● LISTED RECORDS:
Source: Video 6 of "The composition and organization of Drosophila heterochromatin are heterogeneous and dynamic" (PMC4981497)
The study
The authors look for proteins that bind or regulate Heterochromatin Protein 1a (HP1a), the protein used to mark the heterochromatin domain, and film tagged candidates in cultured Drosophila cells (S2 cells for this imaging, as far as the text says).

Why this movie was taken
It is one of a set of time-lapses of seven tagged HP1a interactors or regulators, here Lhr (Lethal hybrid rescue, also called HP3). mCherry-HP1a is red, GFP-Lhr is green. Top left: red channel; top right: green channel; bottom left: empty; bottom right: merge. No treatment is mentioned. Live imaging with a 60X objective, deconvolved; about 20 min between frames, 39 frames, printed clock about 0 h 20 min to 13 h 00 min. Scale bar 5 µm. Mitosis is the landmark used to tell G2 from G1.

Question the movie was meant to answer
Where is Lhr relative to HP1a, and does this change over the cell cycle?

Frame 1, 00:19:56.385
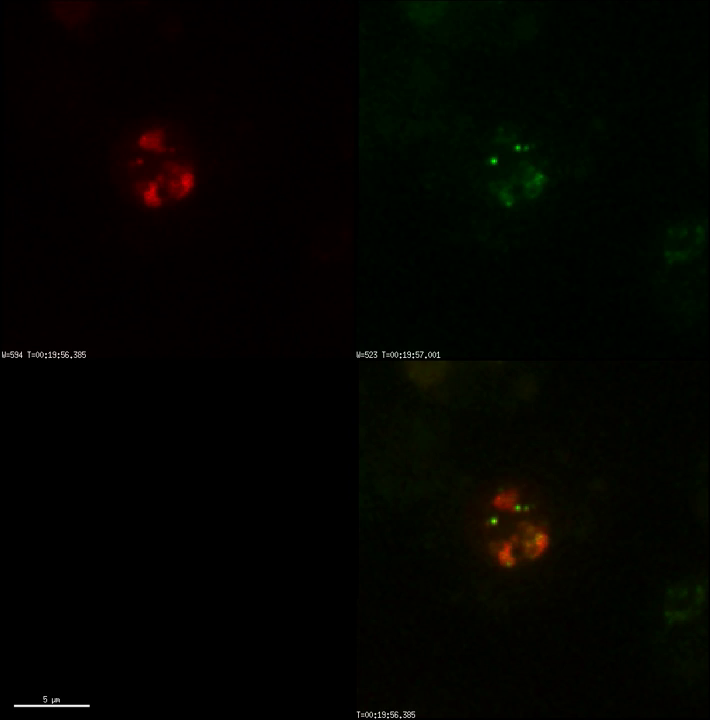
The cell is in interphase, with its heterochromatin gathered into a few large nuclear domains. These are chiefly the repeat-rich DNA around the centromeres, packaged in nucleosomes carrying methylated H3K9. HP1a binds that mark through its chromodomain, while its chromoshadow domain dimerises and recruits partners. Other work identifies Lhr as one such partner; it acts with Hmr to help silence satellites and transposons, and the pair has been mapped near centromeres and at telomeres.

Here mCherry-HP1a fills about three irregular patches plus a few small foci, separated by dim nucleoplasm that probably holds euchromatin and the nucleolus. GFP-Lhr shares this territory unevenly: it is diffuse with brighter spots in two of the large patches, weak in the third, and most concentrated in a few sharp puncta. At least two puncta coincide with tiny HP1a foci outside the large patches, so Lhr abundance does not simply follow HP1a abundance. Those puncta could be telomeres or small heterochromatic blocks, but no marker here distinguishes them. A neighbour shows Lhr with almost no HP1a signal, probably because the tagged proteins are expressed unequally.

Nothing yet separates G1 from G2. A mitosis would provide that reference and show whether Lhr's pattern is rebuilt alongside HP1a's.

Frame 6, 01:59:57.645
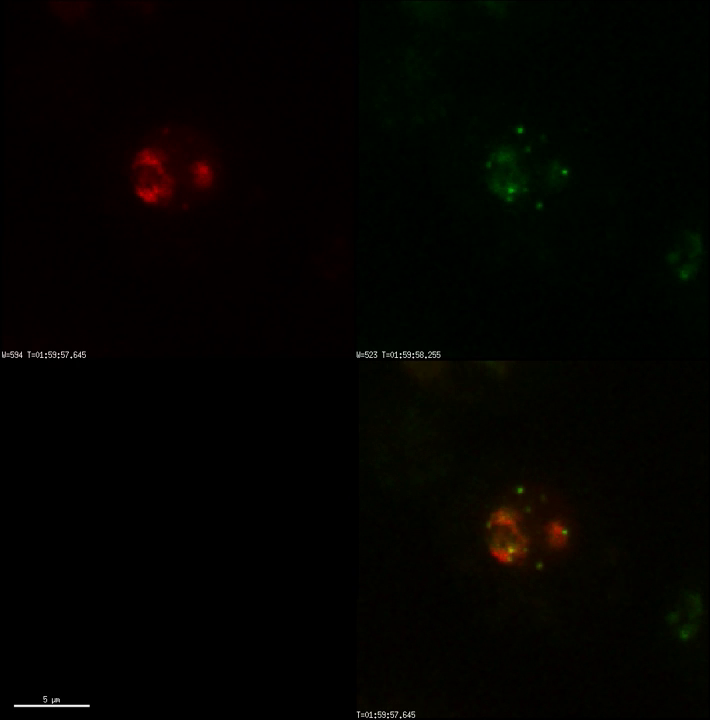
The nucleus stays in interphase and keeps its heterochromatin partitioned while that chromatin shifts position. The compact, Lhr-poor HP1a domain swings about a quarter turn around the nucleus, mostly between 1:00 and 1:20. The other two domains, already nearly touching, now appear as one ring-shaped mass. Nuclear rotation probably accounts for much of this, so the ring could reflect true coalescence or a new viewing angle.

Lhr remains spread through the larger mass, including its HP1a-poorer core, and stays weak in the compact domain. In other work HP1a exchanges within seconds to minutes, so a difference lasting 100 minutes suggests that local sequence or partners, perhaps Hmr, set Lhr occupancy rather than HP1a alone.

Lhr puncta persist outside the large domains, and two still sit on faint HP1a foci, supporting small, stable binding sites. More puncta are visible now, but movement through focus could explain that. Without a mitosis, the cell-cycle phase remains unknown.

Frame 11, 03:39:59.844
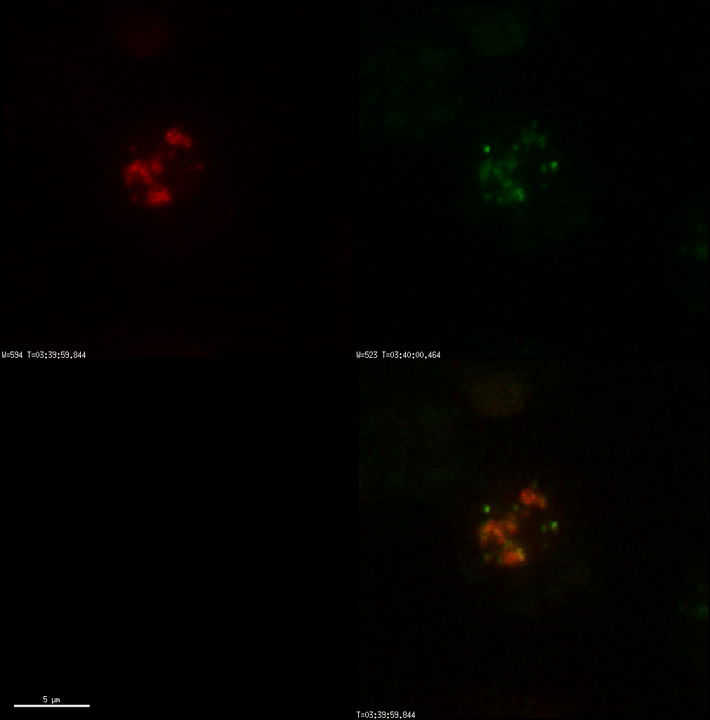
The nucleus is still in interphase and turns as a unit, carrying its heterochromatin with it. The compact HP1a domain and the brightest outlying Lhr punctum swing one way by 2:20, reverse together by 2:40 and then slow after 3:00. This shared motion strengthens the earlier rotation idea, with cytoskeletal forces on the nuclear envelope a plausible driver.

The large HP1a mass opens from a ring into connected clumps, so the ring was not a stable fusion. Changing orientation may explain part of this, but the domains probably also deform and loosen. The compact domain becomes more lobed too. Nothing shows mitotic condensation or HP1a loss.

Lhr stays within these clumps as they rearrange and is now patchily visible in the compact domain. That domain nevertheless still carries only about half to two-thirds as much Lhr per HP1a as the large mass, so the difference between them is one of degree and outlasts several changes of view. Two outlying Lhr puncta still coincide with faint HP1a foci, consistent with stable, high-occupancy sites.

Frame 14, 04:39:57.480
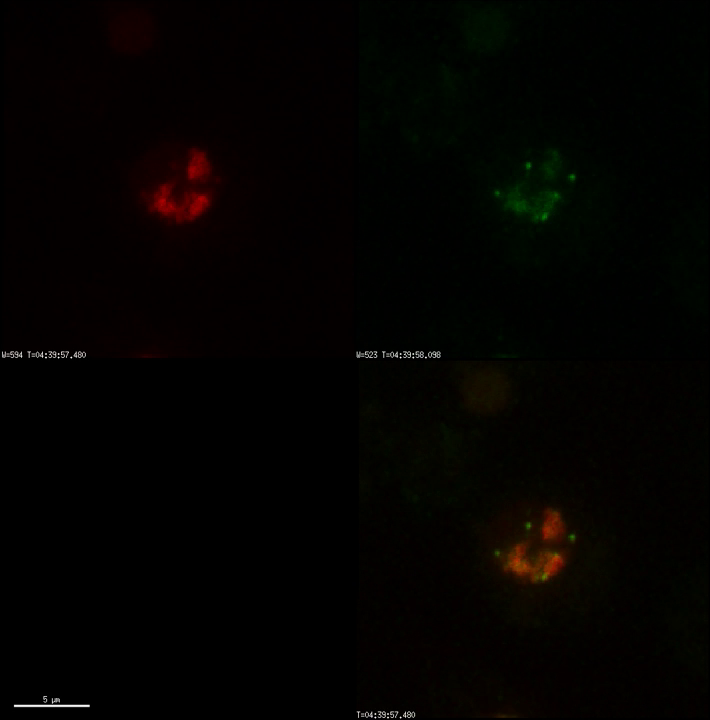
The nucleus remains in interphase and keeps reshuffling its heterochromatin without fusing it lastingly. The large HP1a mass curves from clumps into a C by 4:00, the compact domain appears to join it at 4:20, and the two are separated again by 4:40, leaving a U-shaped mass beside the compact domain. Overlap in depth as the nucleus turns could produce this brief joining. If they did touch, contact alone did not merge them within 20 minutes, perhaps because each domain's chromatin tethers hold it back.

Lhr follows the large mass through each shape and stays fainter in the compact domain, though detectable there at 4:40. This favours a difference in Lhr level rather than its absence. A sharp Lhr punctum also marks the lower part of the large mass from 4:00 on, brightest at 4:20, so concentrated Lhr sites are not confined to the outlying foci. Three outlying puncta remain at 4:40, at least one on faint HP1a. Without mitosis, the cycle phase is still unassigned.

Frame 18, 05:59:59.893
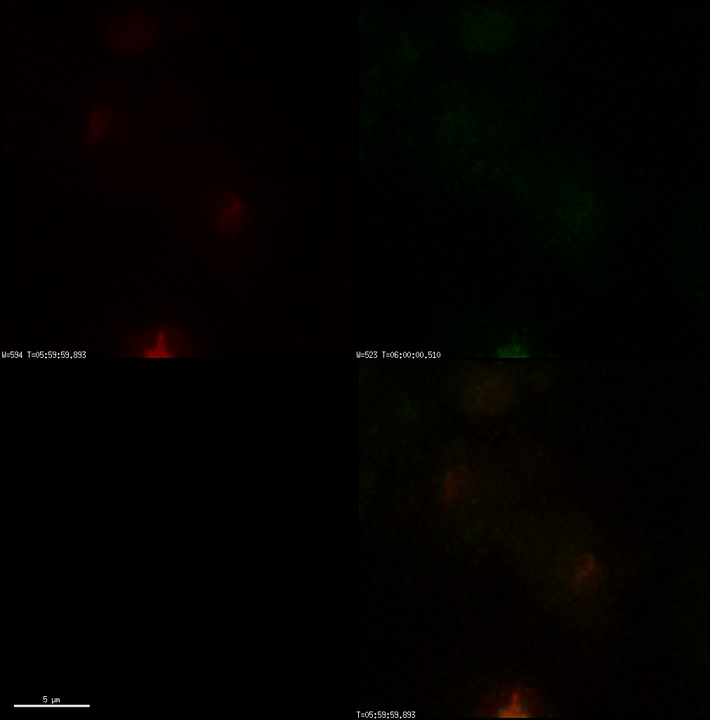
The cell gathers its heterochromatin to one side of the nucleus and then divides, and HP1a returns to the daughter chromosomes ahead of most Lhr. By 5:00 the separate domains form one continuous crescent, and by 5:20 one clumped, one-sided mass. Lhr evens out with them: the part that was probably the compact domain now holds as much Lhr per HP1a as the rest. Outlying Lhr puncta persist to 5:20. Viewing angle may add to the apparent merging.

By 5:40 the cell is in mitosis: both proteins are spread through a rounded cell about 10 µm across, with only a faint central HP1a enrichment, probably on the chromosomes. In other work Aurora B phosphorylates H3S10 and ejects HP1a while the methyl mark stays; losing that anchor may also release Lhr.

At 6:00 HP1a is concentrated on two masses about 10 µm apart, consistent with late anaphase or telophase. Lhr is still mostly a haze over both daughters, without puncta. It is raised about 1.5-fold over each mass, against 2.5- to 3-fold for HP1a, although leak between channels could supply part of that weak signal. Lhr may therefore be starting to rebind while HP1a is itself only partly reloaded.

Mitosis now places the preceding interphase in G2, certainly its end and probably most of the five hours.

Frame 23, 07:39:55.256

● WHAT YOU ARE ASKED TO DO: Reproduce every entry exactly; images stay out.

● RESULT:
Source: Video 6 of "The composition and organization of Drosophila heterochromatin are heterogeneous and dynamic" (PMC4981497)
The study
The authors look for proteins that bind or regulate Heterochromatin Protein 1a (HP1a), the protein used to mark the heterochromatin domain, and film tagged candidates in cultured Drosophila cells (S2 cells for this imaging, as far as the text says).

Why this movie was taken
It is one of a set of time-lapses of seven tagged HP1a interactors or regulators, here Lhr (Lethal hybrid rescue, also called HP3). mCherry-HP1a is red, GFP-Lhr is green. Top left: red channel; top right: green channel; bottom left: empty; bottom right: merge. No treatment is mentioned. Live imaging with a 60X objective, deconvolved; about 20 min between frames, 39 frames, printed clock about 0 h 20 min to 13 h 00 min. Scale bar 5 µm. Mitosis is the landmark used to tell G2 from G1.

Question the movie was meant to answer
Where is Lhr relative to HP1a, and does this change over the cell cycle?

Frame 1, 00:19:56.385
The cell is in interphase, with its heterochromatin gathered into a few large nuclear domains. These are chiefly the repeat-rich DNA around the centromeres, packaged in nucleosomes carrying methylated H3K9. HP1a binds that mark through its chromodomain, while its chromoshadow domain dimerises and recruits partners. Other work identifies Lhr as one such partner; it acts with Hmr to help silence satellites and transposons, and the pair has been mapped near centromeres and at telomeres.

Here mCherry-HP1a fills about three irregular patches plus a few small foci, separated by dim nucleoplasm that probably holds euchromatin and the nucleolus. GFP-Lhr shares this territory unevenly: it is diffuse with brighter spots in two of the large patches, weak in the third, and most concentrated in a few sharp puncta. At least two puncta coincide with tiny HP1a foci outside the large patches, so Lhr abundance does not simply follow HP1a abundance. Those puncta could be telomeres or small heterochromatic blocks, but no marker here distinguishes them. A neighbour shows Lhr with almost no HP1a signal, probably because the tagged proteins are expressed unequally.

Nothing yet separates G1 from G2. A mitosis would provide that reference and show whether Lhr's pattern is rebuilt alongside HP1a's.

Frame 6, 01:59:57.645
The nucleus stays in interphase and keeps its heterochromatin partitioned while that chromatin shifts position. The compact, Lhr-poor HP1a domain swings about a quarter turn around the nucleus, mostly between 1:00 and 1:20. The other two domains, already nearly touching, now appear as one ring-shaped mass. Nuclear rotation probably accounts for much of this, so the ring could reflect true coalescence or a new viewing angle.

Lhr remains spread through the larger mass, including its HP1a-poorer core, and stays weak in the compact domain. In other work HP1a exchanges within seconds to minutes, so a difference lasting 100 minutes suggests that local sequence or partners, perhaps Hmr, set Lhr occupancy rather than HP1a alone.

Lhr puncta persist outside the large domains, and two still sit on faint HP1a foci, supporting small, stable binding sites. More puncta are visible now, but movement through focus could explain that. Without a mitosis, the cell-cycle phase remains unknown.

Frame 11, 03:39:59.844
The nucleus is still in interphase and turns as a unit, carrying its heterochromatin with it. The compact HP1a domain and the brightest outlying Lhr punctum swing one way by 2:20, reverse together by 2:40 and then slow after 3:00. This shared motion strengthens the earlier rotation idea, with cytoskeletal forces on the nuclear envelope a plausible driver.

The large HP1a mass opens from a ring into connected clumps, so the ring was not a stable fusion. Changing orientation may explain part of this, but the domains probably also deform and loosen. The compact domain becomes more lobed too. Nothing shows mitotic condensation or HP1a loss.

Lhr stays within these clumps as they rearrange and is now patchily visible in the compact domain. That domain nevertheless still carries only about half to two-thirds as much Lhr per HP1a as the large mass, so the difference between them is one of degree and outlasts several changes of view. Two outlying Lhr puncta still coincide with faint HP1a foci, consistent with stable, high-occupancy sites.

Frame 14, 04:39:57.480
The nucleus remains in interphase and keeps reshuffling its heterochromatin without fusing it lastingly. The large HP1a mass curves from clumps into a C by 4:00, the compact domain appears to join it at 4:20, and the two are separated again by 4:40, leaving a U-shaped mass beside the compact domain. Overlap in depth as the nucleus turns could produce this brief joining. If they did touch, contact alone did not merge them within 20 minutes, perhaps because each domain's chromatin tethers hold it back.

Lhr follows the large mass through each shape and stays fainter in the compact domain, though detectable there at 4:40. This favours a difference in Lhr level rather than its absence. A sharp Lhr punctum also marks the lower part of the large mass from 4:00 on, brightest at 4:20, so concentrated Lhr sites are not confined to the outlying foci. Three outlying puncta remain at 4:40, at least one on faint HP1a. Without mitosis, the cycle phase is still unassigned.

Frame 18, 05:59:59.893
The cell gathers its heterochromatin to one side of the nucleus and then divides, and HP1a returns to the daughter chromosomes ahead of most Lhr. By 5:00 the separate domains form one continuous crescent, and by 5:20 one clumped, one-sided mass. Lhr evens out with them: the part that was probably the compact domain now holds as much Lhr per HP1a as the rest. Outlying Lhr puncta persist to 5:20. Viewing angle may add to the apparent merging.

By 5:40 the cell is in mitosis: both proteins are spread through a rounded cell about 10 µm across, with only a faint central HP1a enrichment, probably on the chromosomes. In other work Aurora B phosphorylates H3S10 and ejects HP1a while the methyl mark stays; losing that anchor may also release Lhr.

At 6:00 HP1a is concentrated on two masses about 10 µm apart, consistent with late anaphase or telophase. Lhr is still mostly a haze over both daughters, without puncta. It is raised about 1.5-fold over each mass, against 2.5- to 3-fold for HP1a, although leak between channels could supply part of that weak signal. Lhr may therefore be starting to rebind while HP1a is itself only partly reloaded.

Mitosis now places the preceding interphase in G2, certainly its end and probably most of the five hours.

Frame 23, 07:39:55.256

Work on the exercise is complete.